Rejection of climate science by garden variety ideological obsessives is driven by their deep hatred of the green movement. No matter how much the evidence mounts they are compelled to continue with the dishonest charade for which they seem to expect a special dispensation.
Sorry, meant to say “raw” data
You should be sorry for posting garbage here in the first place.
Wjax–fraudulent adjustments? Seriously?
All this bruha about something Tony Heller, aka Steven Goddard wrote?
The wanker who also wrote that it snows CO2 at the top of the Antarctic ice dome?
The wanker who also wrote that the reason Lake Super is cold is that it “remembers” the last ice age?
And Wajax, you have much more to be sorry for than mistyping the word raw.
Yep, *that* guy…
Also the guy who so spectacularly miscalled the end of the 2012 melt season–and as resolutely refused to own the gaffe. Only “pop-sci”–is he still operating?–is so ‘immune’ to error.

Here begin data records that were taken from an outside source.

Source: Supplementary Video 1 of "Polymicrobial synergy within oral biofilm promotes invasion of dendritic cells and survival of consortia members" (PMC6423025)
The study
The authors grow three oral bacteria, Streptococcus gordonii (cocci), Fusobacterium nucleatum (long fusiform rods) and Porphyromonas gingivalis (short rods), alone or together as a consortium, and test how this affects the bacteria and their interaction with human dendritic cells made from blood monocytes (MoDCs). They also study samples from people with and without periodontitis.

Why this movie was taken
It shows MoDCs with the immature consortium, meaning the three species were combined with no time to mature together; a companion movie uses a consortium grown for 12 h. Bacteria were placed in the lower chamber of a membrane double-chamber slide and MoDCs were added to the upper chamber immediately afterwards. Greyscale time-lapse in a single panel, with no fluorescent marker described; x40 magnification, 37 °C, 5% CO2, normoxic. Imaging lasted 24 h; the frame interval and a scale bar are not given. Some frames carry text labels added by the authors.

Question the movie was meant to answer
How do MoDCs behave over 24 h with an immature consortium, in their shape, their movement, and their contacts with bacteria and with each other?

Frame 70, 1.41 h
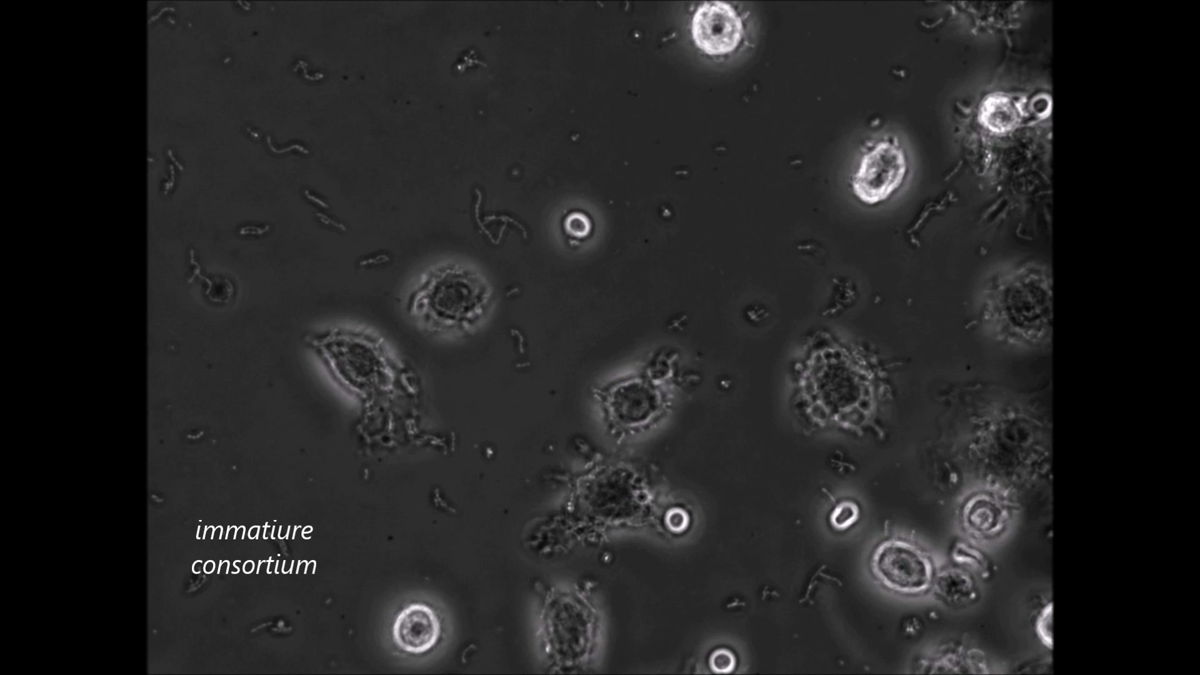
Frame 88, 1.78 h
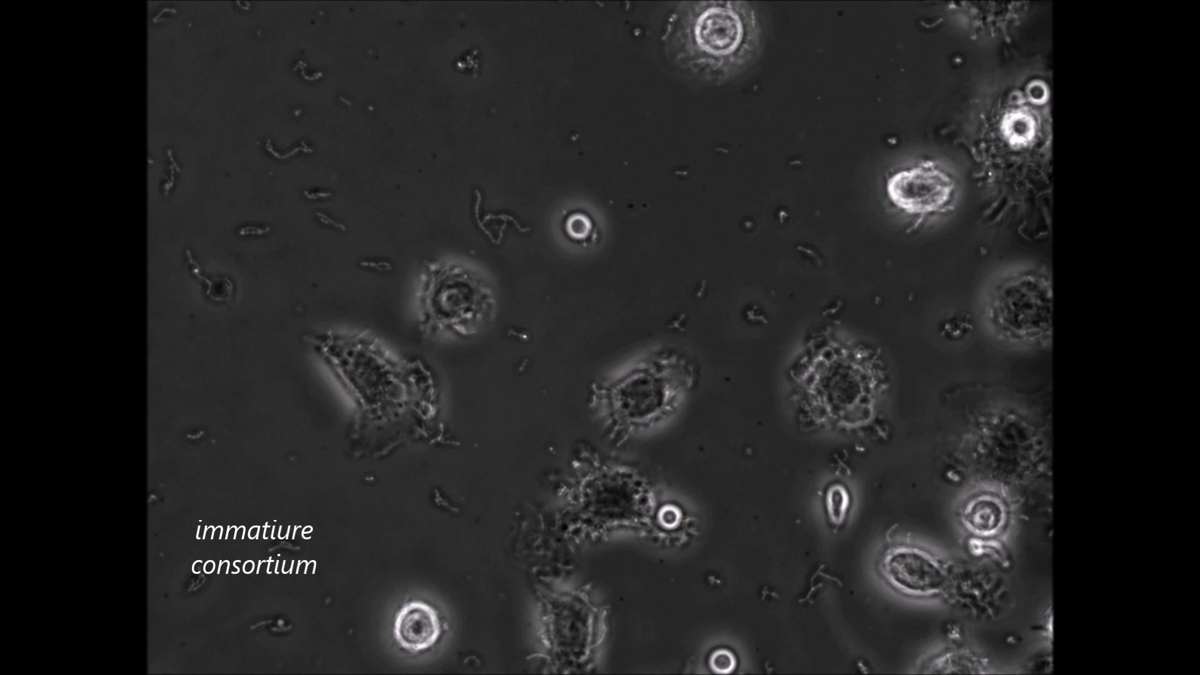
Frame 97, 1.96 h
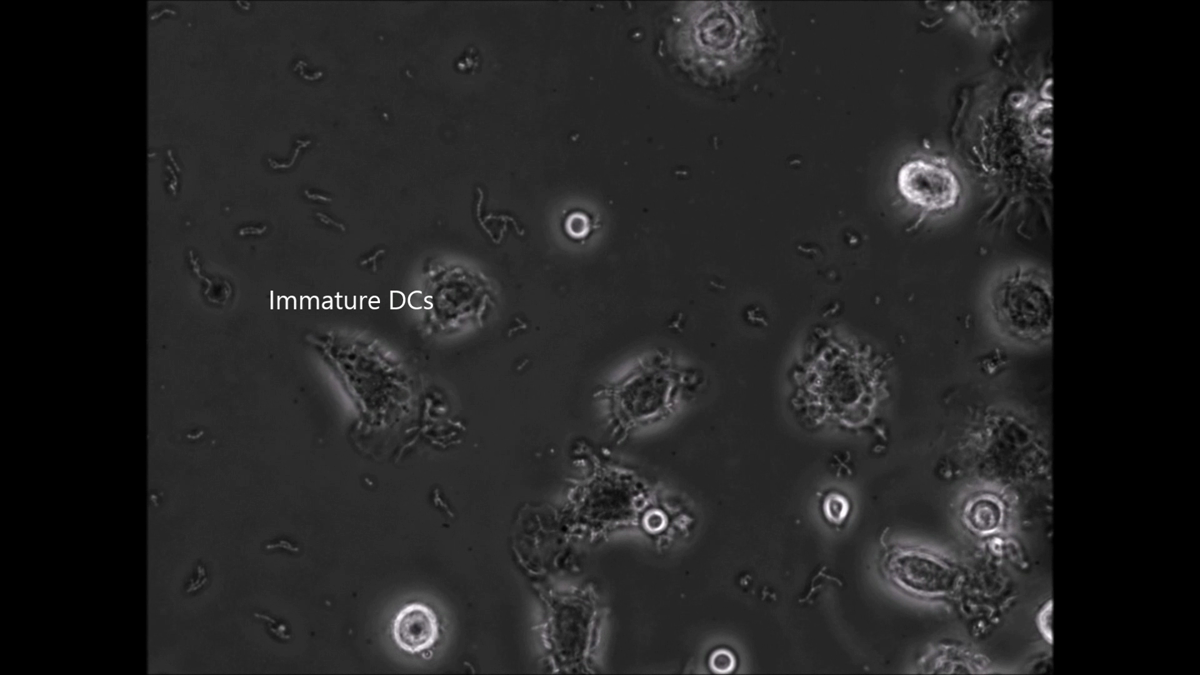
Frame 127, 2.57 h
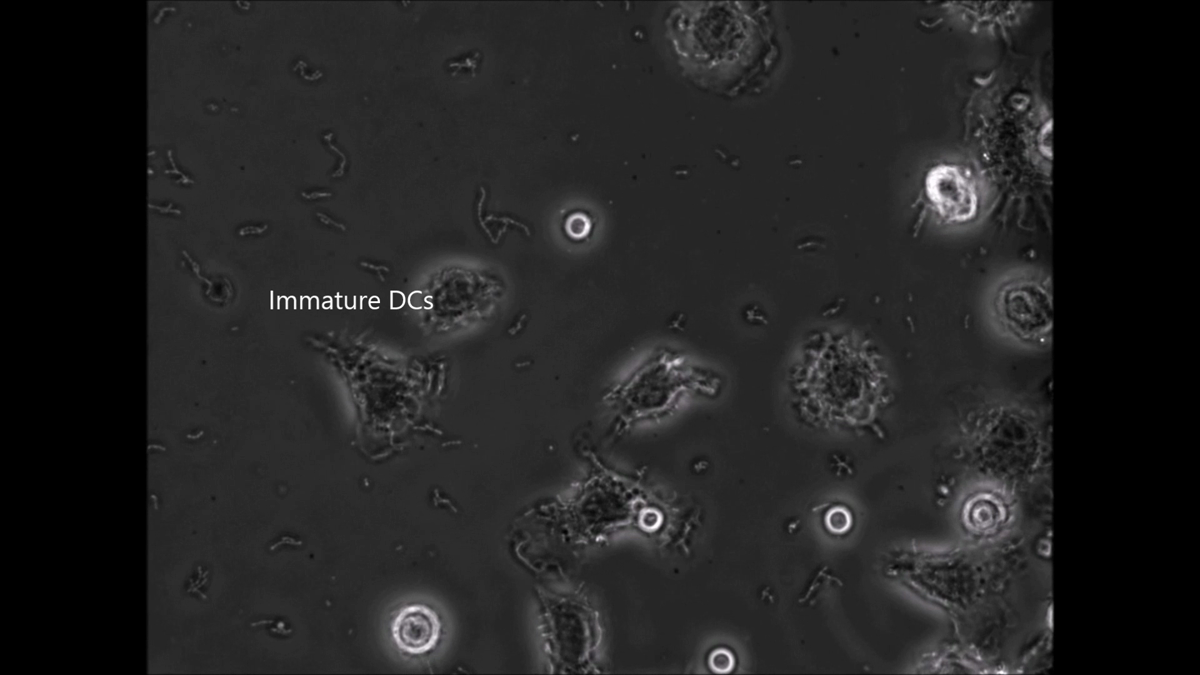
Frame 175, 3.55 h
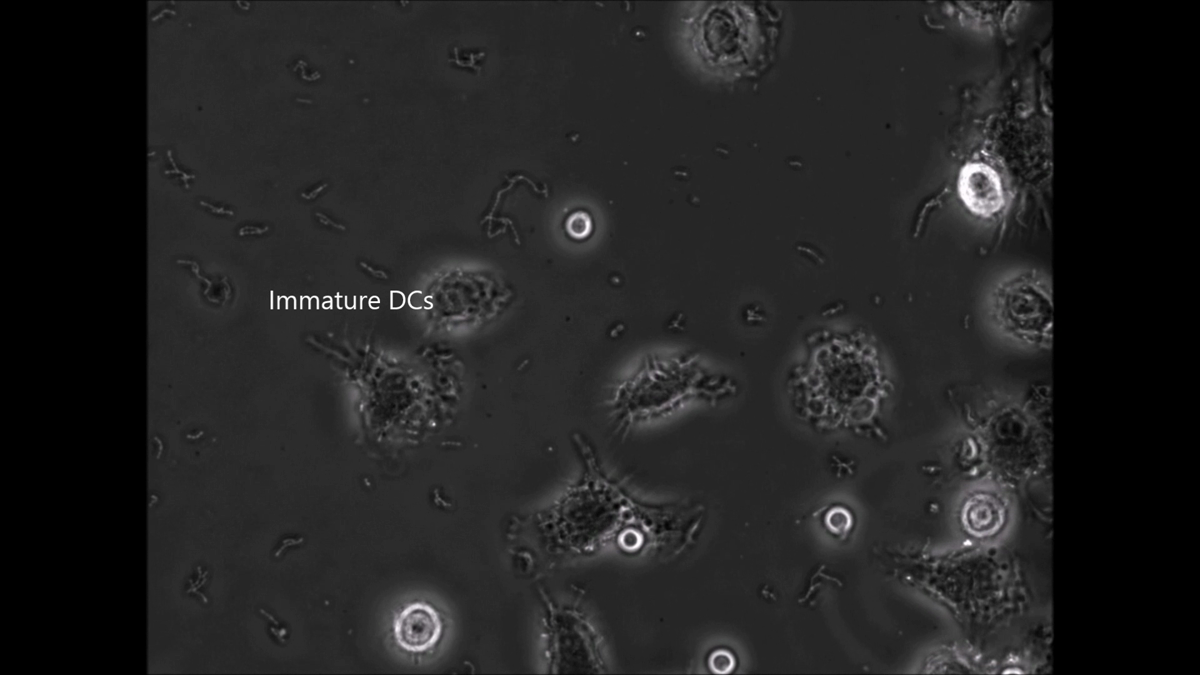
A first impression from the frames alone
A MoDC passes over a bacterial chain, and a chain of the same shape is still there afterwards. The frames show a bent chain in place from 0 h. The refractile MoDC overlaps it from about 1.6 h. When the cell moves on, a chain of very similar shape lies at the same spot by about 3.4 h and some of it remains to the end. The notes treated the overlap and the later anchored filament separately; together they suggest one chain was passed over without being taken or moved. Two readings differ greatly. The chain may be firmly stuck and not recognised by the phagocyte, or it may lie on the other face of the chamber membrane. The second would mean that many apparent contacts in this movie are not contacts.

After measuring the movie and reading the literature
Immune cell tears away half a bacterial cluster
A bacterial chain that an immune cell brushed past stayed stuck in place for hours, until another immune-cell edge touched it and pulled off about half, which indicates that cell and bacteria really met, although untouched clusters sometimes break up too.

The first reader asked whether a bent bacterial chain was passed over by a dendritic cell and left in place, and whether the bacteria might lie beyond the cells' reach. What cannot be tested comes first: there is no z-stack, no label and no bacteria-only movie, so membrane face, species, ingestion and the rate of spontaneous breakage are not measured directly.

The chain is one continuous object. During the overlap by the bright, compact cell (about 1.5 to 3.2 h) its lower-left end stays in view and its tip ends up about 5 pixels from its start, with short gaps bridged by eye. The cell covers only the bend and upper arm. The chain is nudged, not taken: the lower arm turns by roughly 15 to 20 degrees and a thin strand links cell and chain as the cell leaves.

At about 12 h a ruffle from the neighbouring spread cell touches the upper arm. In one frame the chain is open as two strands, one stretched to the ruffle; in the next sampled frame that strand hangs from the cell and a thin forked strand remains. The ridge signal drops by about 53%. The residue stays to the end. A second chain loses 44% when a ruffle grips and breaks it, and its remainder also stays. So 2 of 5 groups contacted by these cells were partly removed; the other three are gone or hidden.

One count goes against a simple story. Of nine groups that no dendritic cell touched, two vanished, one halved and one lost a piece. Bacteria can come loose unaided, so I do not claim that contact raises the rate of loss. For the two chains, the images of pulling carry the argument.

A chain on the far side of a membrane could hardly be opened and half carried away. For these two chains contact is therefore real, although the Methods place the partners in separate chambers; the rest of the field is untested. 'Firmly stuck' fits the residue; 'not recognised' could at most describe the first cell. Whether the strand was eaten cannot be seen. The companion movie cannot test any of this.

The paper reports capture and uptake in general, and none of its six figures plots the movie. Macrophages are known to lift stuck bacteria when a broad edge arrives and to engulf long bacteria incompletely. This is an ordinary case of that kind in human dendritic cells.

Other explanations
1. Chain on the other face of the membrane, so contact is only apparent. For: Methods put bacteria in the lower and MoDCs in the upper chamber. Against: strand stretched to a ruffle and carried about 30 px; second chain gripped, broken, later caught on a retraction fibre. About 4% for this chain; the rest of the field was not tested.
2. Original taken, another filament or retraction fibre left in its place. Against: lower end in view throughout, tip tracked. About 2%.
3. Spontaneous breakage that happened to coincide with contact. For: 4 of 9 untouched groups lost material, one by the same halving within one sampled interval. Against: at frame 591 the strand runs to the ruffle and next hangs from it; the second chain breaks in the ruffle's grip. Prior loosening before the pull is possible. About 6% as a full account.
4. Focus or display step. Controls change by 3% or less. About 1%.
5. As an account of the first pass only: cell did not recognise the chain, versus was too compact or was dying, versus could not dislodge it. Not distinguishable here; non-recognition about 30%.

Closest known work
Nearest: PMC3791455 (opened by passages): macrophages lift surface-bound E. coli by filopodium hook plus lamellipodium shovel; filopodial contact alone did not displace bacteria in any of its movies. Same: stuck bacteria come off when a broad edge arrives. Differs: mouse macrophage line, single E. coli on mannosylated glass, known FimH-CD48 bond, full pick-up. Left as new: human MoDCs, oral bacterial bundles, and a strand pulled off while the rest stays, in 2 chains of one movie.
PMC11410268 (opened by passages): THP-1 macrophages engulf filamentous E. coli less completely than rods, with more partial engulfment. Same: long bacteria handled incompletely. Differs: wrapping of one filament, not loss of a strand from a bundle.
PMC3716708 (opened by passages): phase-contrast counts of adhering staphylococci removed by phagocytes. Same: clearance from a surface, followed in phase contrast. Differs: population rates, cocci, no MoDC.
PMC6423025 (source, opened by passages): MoDC capture and uptake, no single-chain account found.

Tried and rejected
A first ridge threshold suggested near-doubling after the first contact; connected tracing cut it to +22-36%, so gain of material is not claimed. Ridge tip position failed in the cell halo and was replaced by local tracking. Swept-ground clearing in the companion movie gave 0.8-1.65 against 1.27-1.34 on unswept ground, but the measure did not reliably pick out a visibly bare patch and controls fluctuated; not counted. The swept mask of the main movie includes captions and debris, so contact flags in the survey were corrected by eye: group 2 is flagged 100% and group 12 18% though no MoDC reaches them. Group 3 lies beside a small bead and was left out of both counts. My earlier claim that loss goes with contact while controls stay flat was narrowed after the survey found losses without contact.

Who’s the patron saint of patience-with-wackos?
A relative of Cassandra’s, I think.
This will bring them out in force:
Quantifying expert consensus against the existence of a secret, large-scale atmospheric spraying program
Christine Shearer1,2, Mick West3, Ken Caldeira4 and Steven J Davis1,2
Published 10 August 2016 • © 2016 IOP Publishing Ltd
Environmental Research Letters, Volume 11, Number 8
I just saw this being posted. I suspect it has been set up to be insoluble with the available information, but don’t have the stats background to debunk it.
[Response: Yes, it was set up to be insoluble, using a ridiculous model to generate the series — one which does not emulate temperature data.]